Beatnik built a team of composers to write polyphonic ringtones for Nokia, while Nokia's own sound manager Jarkko Ylikoski also built a sound team based in Finland. While Beatnik had recommended that Nokia utilized the RMF format to give ringtones a richer, more realistic sound, Nokia only intended to support standard file formats and had planned to remove the code to make RMFs playable, but ultimately overlooked this on their Symbian phones. As a result, the sound quality was considered tinny, and Dolby and his team were privately embarrassed about it; he feared that people would blame him for the "global ringtone plague". Dolby stepped down from his CEO position in 2002, feeling that most of the ringtones being sold were "cheesy-sounding" and that Beatnik's business was no longer interesting to him. Don Millers replaced him as the CEO although he remained on the company's board. Later in 2002 he formed a company named Retro Ringtones with software developer Till Toenschoff, which offered ringtones in bulk to businesses, in both MIDI and RMF formats. After the company ended business in 2005, he returned to pursuing his music career.

Brian Salter, who had left Beatnik in 1998 but continued to have a close working relationship with the company and its clients, converted several Headspace Music Library tracks into the SMAF format in 2001, to be used as polyphonic ringtones within Japan, where phones largely used Yamaha's MA series of sound chips rather than Beatnik's software-based miniBAE. He also created sound banks used on phones with miniBAE, aiming for a high-quality output within limited technical specifications, as well as composing original ringtones for Nokia.

In 2002, Beatnik launched a rewritten version of BAE named mobileBAE. This uses the more standard Extensible Music Format (XMF), as opposed to the proprietary RMF format used in earlier versions. By 2005, the company reported that BAE had been shipped in over 250 million phones.

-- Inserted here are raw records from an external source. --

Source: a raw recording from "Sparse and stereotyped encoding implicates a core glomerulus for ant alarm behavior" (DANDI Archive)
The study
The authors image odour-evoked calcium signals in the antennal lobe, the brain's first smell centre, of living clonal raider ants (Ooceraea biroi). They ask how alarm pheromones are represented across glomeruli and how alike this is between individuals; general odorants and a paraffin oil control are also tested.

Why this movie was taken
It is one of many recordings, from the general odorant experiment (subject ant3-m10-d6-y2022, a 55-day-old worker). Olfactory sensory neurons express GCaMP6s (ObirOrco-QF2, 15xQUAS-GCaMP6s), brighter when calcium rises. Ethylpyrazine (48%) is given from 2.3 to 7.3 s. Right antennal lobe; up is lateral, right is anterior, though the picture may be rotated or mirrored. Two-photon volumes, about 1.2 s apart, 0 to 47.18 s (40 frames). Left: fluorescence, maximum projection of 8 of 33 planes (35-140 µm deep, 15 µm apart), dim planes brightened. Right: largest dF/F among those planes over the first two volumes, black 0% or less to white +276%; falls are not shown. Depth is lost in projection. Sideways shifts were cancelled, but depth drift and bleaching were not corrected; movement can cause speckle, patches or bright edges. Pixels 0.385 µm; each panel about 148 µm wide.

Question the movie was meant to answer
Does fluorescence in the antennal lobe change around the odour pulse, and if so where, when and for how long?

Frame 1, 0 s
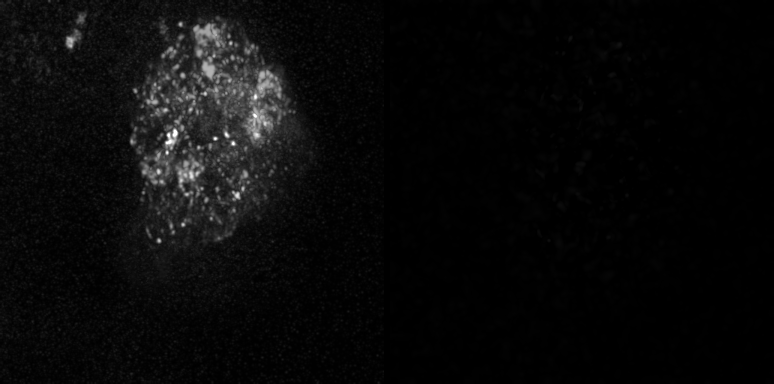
The olfactory sensory neurons are at rest, with no odour yet and their axons in the right antennal lobe holding baseline calcium. Their cell bodies lie in the antenna, and their axons run in through the antennal nerve to end in glomeruli, the balls of synapses where they contact projection neurons and local interneurons. In insects generally, neurons sharing a receptor converge on the same glomerulus, so an odour becomes a spatial pattern; clonal raider ants have roughly 500 glomeruli. Because GCaMP6s is driven by Orco, the co-receptor of odorant receptors, the signal reports calcium in the sensory axons, the input to the lobe rather than its output.

The resting lobe is an oval of dense puncta, probably axon swellings and terminals, with several brighter clumps that may be single or overlapping glomeruli. This brightness reflects reporter amount as well as calcium, so a bright clump need not be active. The dF/F map is almost black, with faint specks of noise or slight movement, as expected since this volume is half of its own baseline.

Ethylpyrazine will test which glomeruli have receptors tuned to it. A selective response should light compact spots soon after 2.3 s, with decay slowed by GCaMP6s itself.

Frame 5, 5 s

Throughout the 2000s, polyphonic ringtones gradually lost popularity in favor of truetone ringtones in streamed formats, as a result of phones having increased memory. Beatnik ended business in December 2009, and dissolved in November 2011. Steve Hales, who co-developed the Beatnik Audio Engine following the acquisition of his company Igor's Software Laboratories, opensourced miniBAE in 2010, with permission from the company. It was initially released on Google Project Hosting and moved to GitHub in 2011.